**WHAT THIS TASK INVOLVES**:
Extract the records in full, leaving every picture out.

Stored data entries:

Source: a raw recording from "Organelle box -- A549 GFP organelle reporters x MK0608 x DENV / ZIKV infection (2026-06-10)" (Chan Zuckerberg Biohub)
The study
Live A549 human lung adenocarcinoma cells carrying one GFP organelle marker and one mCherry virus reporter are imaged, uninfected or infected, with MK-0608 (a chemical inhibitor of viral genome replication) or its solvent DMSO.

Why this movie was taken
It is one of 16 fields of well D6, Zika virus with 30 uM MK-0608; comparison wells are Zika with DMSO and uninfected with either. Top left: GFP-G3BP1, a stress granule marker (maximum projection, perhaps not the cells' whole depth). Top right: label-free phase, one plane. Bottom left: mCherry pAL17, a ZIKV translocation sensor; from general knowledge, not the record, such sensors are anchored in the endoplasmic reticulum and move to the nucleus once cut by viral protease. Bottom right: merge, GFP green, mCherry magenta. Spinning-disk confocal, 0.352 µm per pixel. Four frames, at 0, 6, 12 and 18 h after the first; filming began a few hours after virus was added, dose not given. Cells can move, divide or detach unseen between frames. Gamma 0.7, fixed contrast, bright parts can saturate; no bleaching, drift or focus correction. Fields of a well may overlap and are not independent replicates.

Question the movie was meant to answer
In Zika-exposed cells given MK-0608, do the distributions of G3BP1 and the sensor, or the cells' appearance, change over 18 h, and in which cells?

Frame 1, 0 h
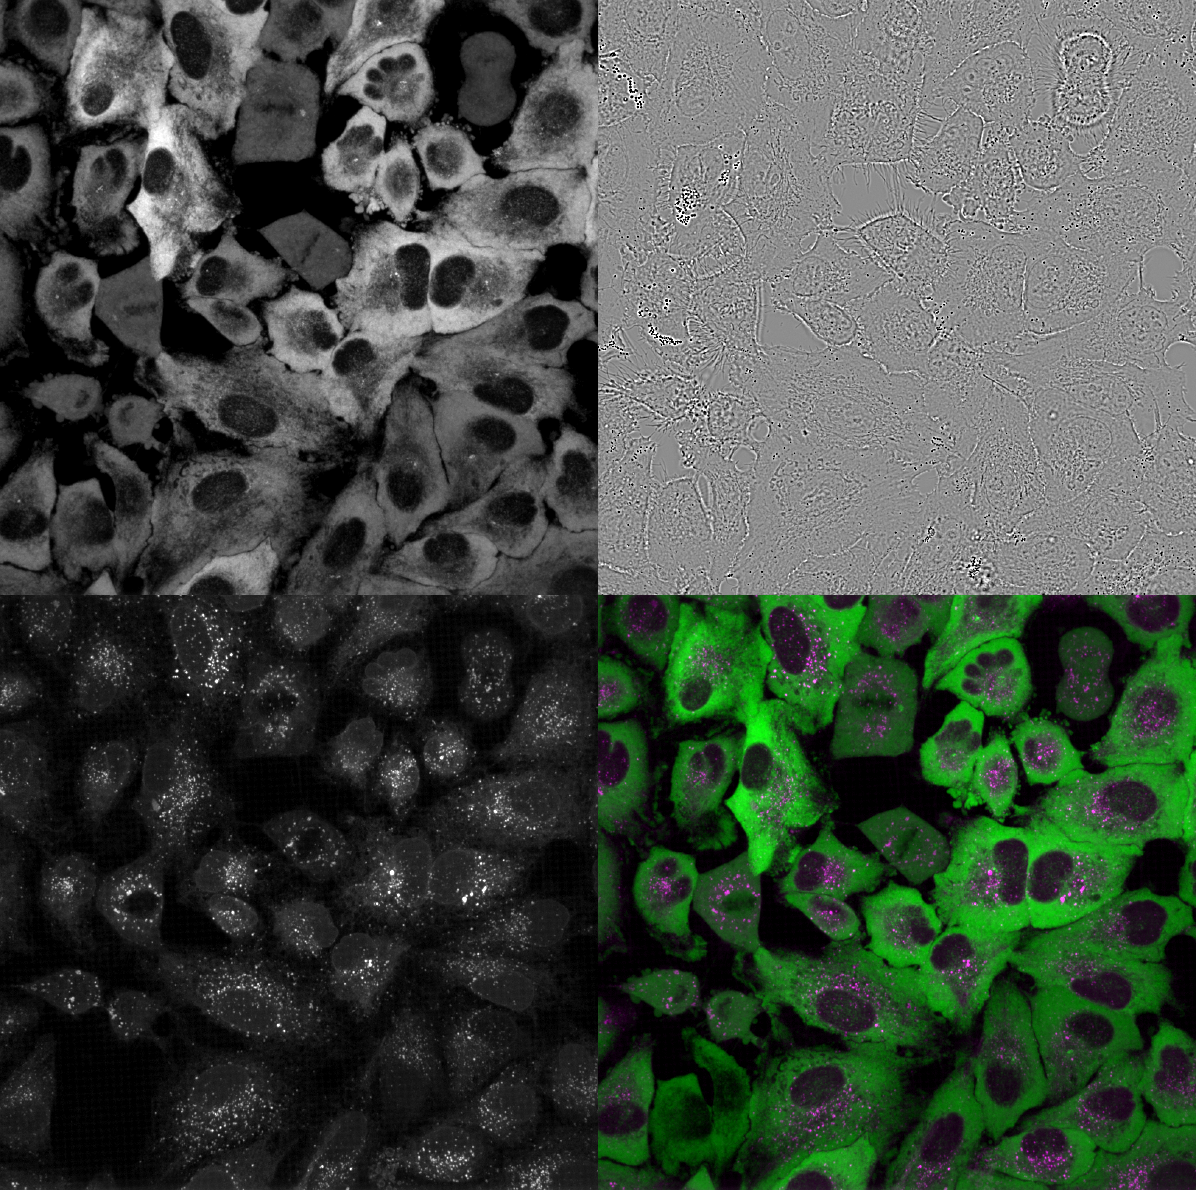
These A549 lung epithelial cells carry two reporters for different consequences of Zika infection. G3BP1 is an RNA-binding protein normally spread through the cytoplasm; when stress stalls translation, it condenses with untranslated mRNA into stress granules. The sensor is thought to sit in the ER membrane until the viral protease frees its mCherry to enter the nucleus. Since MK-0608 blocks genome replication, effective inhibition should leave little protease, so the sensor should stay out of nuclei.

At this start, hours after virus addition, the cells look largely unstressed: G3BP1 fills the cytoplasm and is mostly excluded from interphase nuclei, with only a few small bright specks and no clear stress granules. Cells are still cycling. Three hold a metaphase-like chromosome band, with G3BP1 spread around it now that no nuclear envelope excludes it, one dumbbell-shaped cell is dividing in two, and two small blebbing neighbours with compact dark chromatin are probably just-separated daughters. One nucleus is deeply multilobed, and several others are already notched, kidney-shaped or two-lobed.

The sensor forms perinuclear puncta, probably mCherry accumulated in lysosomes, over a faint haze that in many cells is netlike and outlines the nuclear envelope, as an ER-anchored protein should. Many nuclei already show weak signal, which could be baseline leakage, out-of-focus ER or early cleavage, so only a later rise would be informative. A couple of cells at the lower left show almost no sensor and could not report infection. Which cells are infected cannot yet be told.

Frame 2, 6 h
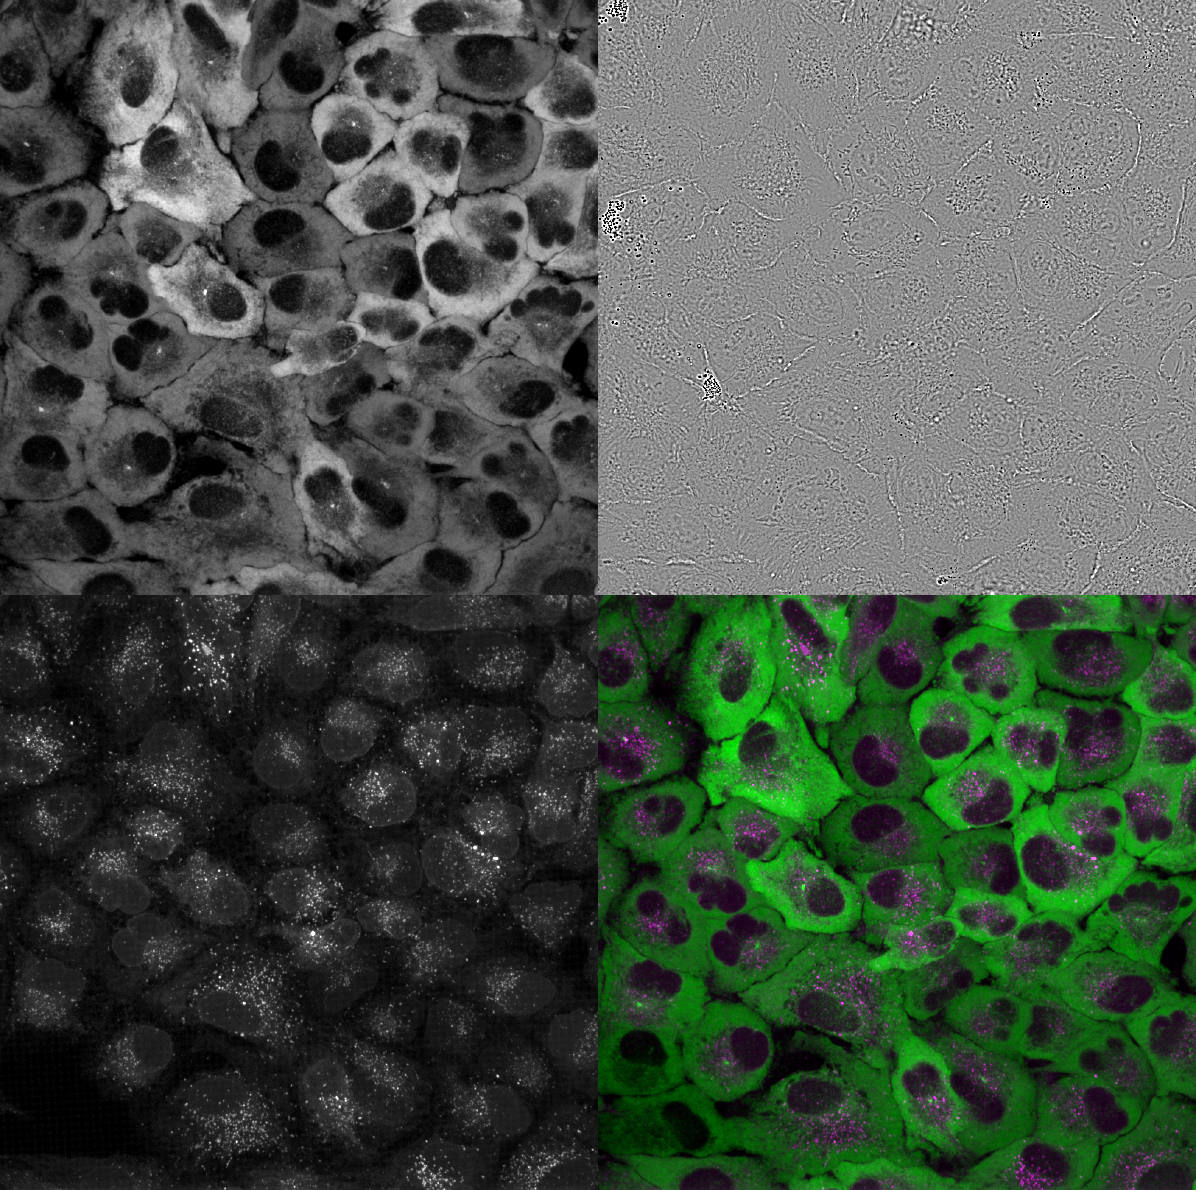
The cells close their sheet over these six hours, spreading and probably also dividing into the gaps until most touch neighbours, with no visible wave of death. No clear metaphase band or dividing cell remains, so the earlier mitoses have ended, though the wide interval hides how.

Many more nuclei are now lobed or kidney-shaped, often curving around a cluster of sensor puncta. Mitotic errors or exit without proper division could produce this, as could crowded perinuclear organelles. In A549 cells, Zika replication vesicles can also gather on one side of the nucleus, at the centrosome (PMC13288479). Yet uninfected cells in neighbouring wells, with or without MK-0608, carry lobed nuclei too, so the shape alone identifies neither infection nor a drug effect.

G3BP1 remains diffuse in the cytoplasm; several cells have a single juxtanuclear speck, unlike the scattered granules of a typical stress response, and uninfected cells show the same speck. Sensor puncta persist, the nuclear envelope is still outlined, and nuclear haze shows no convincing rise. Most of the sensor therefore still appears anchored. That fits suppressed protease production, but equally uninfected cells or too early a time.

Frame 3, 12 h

**EXERCISE RESPONSE**:
Source: a raw recording from "Organelle box -- A549 GFP organelle reporters x MK0608 x DENV / ZIKV infection (2026-06-10)" (Chan Zuckerberg Biohub)
The study
Live A549 human lung adenocarcinoma cells carrying one GFP organelle marker and one mCherry virus reporter are imaged, uninfected or infected, with MK-0608 (a chemical inhibitor of viral genome replication) or its solvent DMSO.

Why this movie was taken
It is one of 16 fields of well D6, Zika virus with 30 uM MK-0608; comparison wells are Zika with DMSO and uninfected with either. Top left: GFP-G3BP1, a stress granule marker (maximum projection, perhaps not the cells' whole depth). Top right: label-free phase, one plane. Bottom left: mCherry pAL17, a ZIKV translocation sensor; from general knowledge, not the record, such sensors are anchored in the endoplasmic reticulum and move to the nucleus once cut by viral protease. Bottom right: merge, GFP green, mCherry magenta. Spinning-disk confocal, 0.352 µm per pixel. Four frames, at 0, 6, 12 and 18 h after the first; filming began a few hours after virus was added, dose not given. Cells can move, divide or detach unseen between frames. Gamma 0.7, fixed contrast, bright parts can saturate; no bleaching, drift or focus correction. Fields of a well may overlap and are not independent replicates.

Question the movie was meant to answer
In Zika-exposed cells given MK-0608, do the distributions of G3BP1 and the sensor, or the cells' appearance, change over 18 h, and in which cells?

Frame 1, 0 h
These A549 lung epithelial cells carry two reporters for different consequences of Zika infection. G3BP1 is an RNA-binding protein normally spread through the cytoplasm; when stress stalls translation, it condenses with untranslated mRNA into stress granules. The sensor is thought to sit in the ER membrane until the viral protease frees its mCherry to enter the nucleus. Since MK-0608 blocks genome replication, effective inhibition should leave little protease, so the sensor should stay out of nuclei.

At this start, hours after virus addition, the cells look largely unstressed: G3BP1 fills the cytoplasm and is mostly excluded from interphase nuclei, with only a few small bright specks and no clear stress granules. Cells are still cycling. Three hold a metaphase-like chromosome band, with G3BP1 spread around it now that no nuclear envelope excludes it, one dumbbell-shaped cell is dividing in two, and two small blebbing neighbours with compact dark chromatin are probably just-separated daughters. One nucleus is deeply multilobed, and several others are already notched, kidney-shaped or two-lobed.

The sensor forms perinuclear puncta, probably mCherry accumulated in lysosomes, over a faint haze that in many cells is netlike and outlines the nuclear envelope, as an ER-anchored protein should. Many nuclei already show weak signal, which could be baseline leakage, out-of-focus ER or early cleavage, so only a later rise would be informative. A couple of cells at the lower left show almost no sensor and could not report infection. Which cells are infected cannot yet be told.

Frame 2, 6 h
The cells close their sheet over these six hours, spreading and probably also dividing into the gaps until most touch neighbours, with no visible wave of death. No clear metaphase band or dividing cell remains, so the earlier mitoses have ended, though the wide interval hides how.

Many more nuclei are now lobed or kidney-shaped, often curving around a cluster of sensor puncta. Mitotic errors or exit without proper division could produce this, as could crowded perinuclear organelles. In A549 cells, Zika replication vesicles can also gather on one side of the nucleus, at the centrosome (PMC13288479). Yet uninfected cells in neighbouring wells, with or without MK-0608, carry lobed nuclei too, so the shape alone identifies neither infection nor a drug effect.

G3BP1 remains diffuse in the cytoplasm; several cells have a single juxtanuclear speck, unlike the scattered granules of a typical stress response, and uninfected cells show the same speck. Sensor puncta persist, the nuclear envelope is still outlined, and nuclear haze shows no convincing rise. Most of the sensor therefore still appears anchored. That fits suppressed protease production, but equally uninfected cells or too early a time.

Frame 3, 12 h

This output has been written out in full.